Pero precisamente, por la singularidad de cada vida, que es clausurada con la muerte, ésta ha de ser bien acompañada, bien sentida, asumida, propia, con la vida agradecida y perdonada por uno mismo. Quien pasa a ser algo, ese polvo estelar o ceniza de la que emergió, no dejará con la muerte de ser alguien, querido, dolido y que mantendrá un nombre para el recuerdo de otros mortales. De eso, del duelo con su ritual, se nos priva en nombre de la higiene anti-vírica. ¿A qué extremo de deshumanización hemos llegado?

Lo que suponemos que pasa en las UCIs en estos días con cada uno de los que vislumbran la otra orilla o la Nada, no es que vayan a tener una muerte propia, que sería un proceso, en el que la palabra fuera viático (religioso o ateo), en el que la mano, la cara, pudieran ser acariciadas, besadas. En el mejor de los casos… hay un “móvil” o una “Tablet”. A veces, un sacerdote unge la frente y consuela con viejas palabras de amor divino.

Cada una de esas muertes, impropias, pasan a ser elementos del conjunto “muertos”, un sumatorio irrespetuosamente mal calculado incluso. Un sumatorio que se nos muestra como mejora posible de una situación que jamás podrá ser colectiva sino solo singular. 

Quienes no hemos visto aun en la puerta a la hermana muerte que presenció Tagore, debemos resistirnos a esa anestesia inhumana que nos considera a todos elementos de un subconjunto.
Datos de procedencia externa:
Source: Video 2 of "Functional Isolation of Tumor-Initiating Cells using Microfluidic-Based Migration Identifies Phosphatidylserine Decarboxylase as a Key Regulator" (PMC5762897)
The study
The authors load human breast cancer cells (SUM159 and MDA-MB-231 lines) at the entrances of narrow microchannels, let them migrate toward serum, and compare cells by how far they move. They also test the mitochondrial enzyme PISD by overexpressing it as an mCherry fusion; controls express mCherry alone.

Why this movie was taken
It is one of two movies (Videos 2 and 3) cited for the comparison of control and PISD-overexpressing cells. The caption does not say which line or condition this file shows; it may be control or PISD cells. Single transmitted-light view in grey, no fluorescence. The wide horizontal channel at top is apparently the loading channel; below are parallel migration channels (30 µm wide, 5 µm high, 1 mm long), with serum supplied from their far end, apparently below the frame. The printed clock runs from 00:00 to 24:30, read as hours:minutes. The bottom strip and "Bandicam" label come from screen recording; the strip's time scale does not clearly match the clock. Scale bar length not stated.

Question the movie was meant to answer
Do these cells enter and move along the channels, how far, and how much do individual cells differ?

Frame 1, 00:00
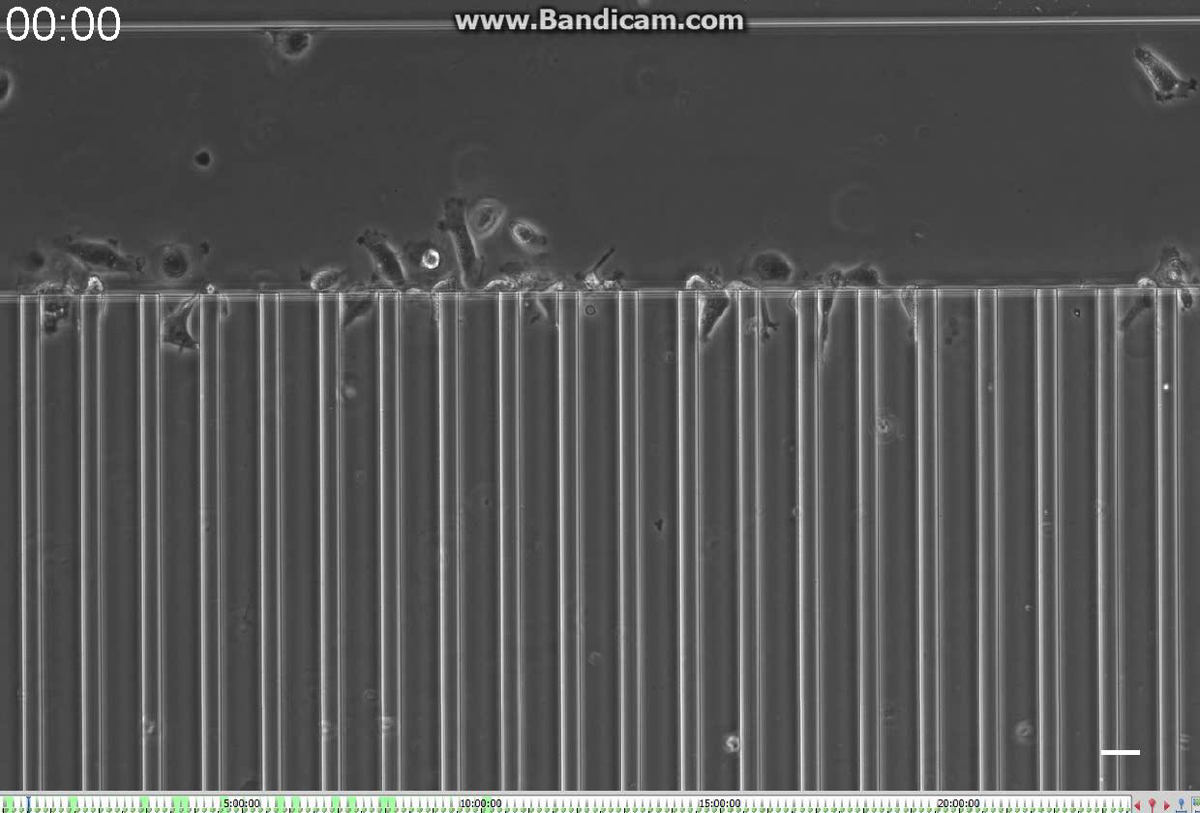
These breast cancer cells are adherent, mesenchymal-like migrators, and the device asks each one to leave an open chamber and crawl up a serum gradient through a channel 5 µm high. In such cells, growth factors and lipids in serum typically bias Rac-driven actin assembly toward the source, while adhesions supply traction and myosin pulls up the rear. The 30 µm width leaves room to spread sideways, but the low ceiling should flatten the cell body and nucleus, so entry probably demands deformation as well as direction. PISD makes phosphatidylethanolamine in the inner mitochondrial membrane; its overexpression tests whether mitochondrial state influences migration, though this file's condition is unknown.

At the clock's start, most cells crowd the channel mouths, which probably reflects loading more than chemotaxis. They have already attached: several are elongated with tapered ends, and a few have pushed a protrusion or much of their body just inside a channel. Others remain rounded and phase-bright, so they are weakly spread, dividing or dying; one frame cannot separate these. Beyond the entrances the channels hold no clearly spread cells, only small specks and faint rounded objects, giving a near-common starting line. The differences in shape and entry show that the population is already heterogeneous, but not yet who will migrate far.

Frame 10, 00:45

Una anestesia robustecida con mensajes pueriles que abarcan desde abstenernos de criticar al gobierno por su estupenda gestión de esta crisis a enriquecernos con la amplia gama de posibilidades que nos ofrece el confinamiento en casa, obviando que muchos no la tienen o que la perderán en muy poco tiempo, aunque sobrevivan. 

Es una anestesia inhumana, repugnante, que precede a la amnesia que sobrevendrá después en quienes no hayan, o hayamos, sido afectados por este horror secundario a tanta estupidez revestida del manto de Galileo.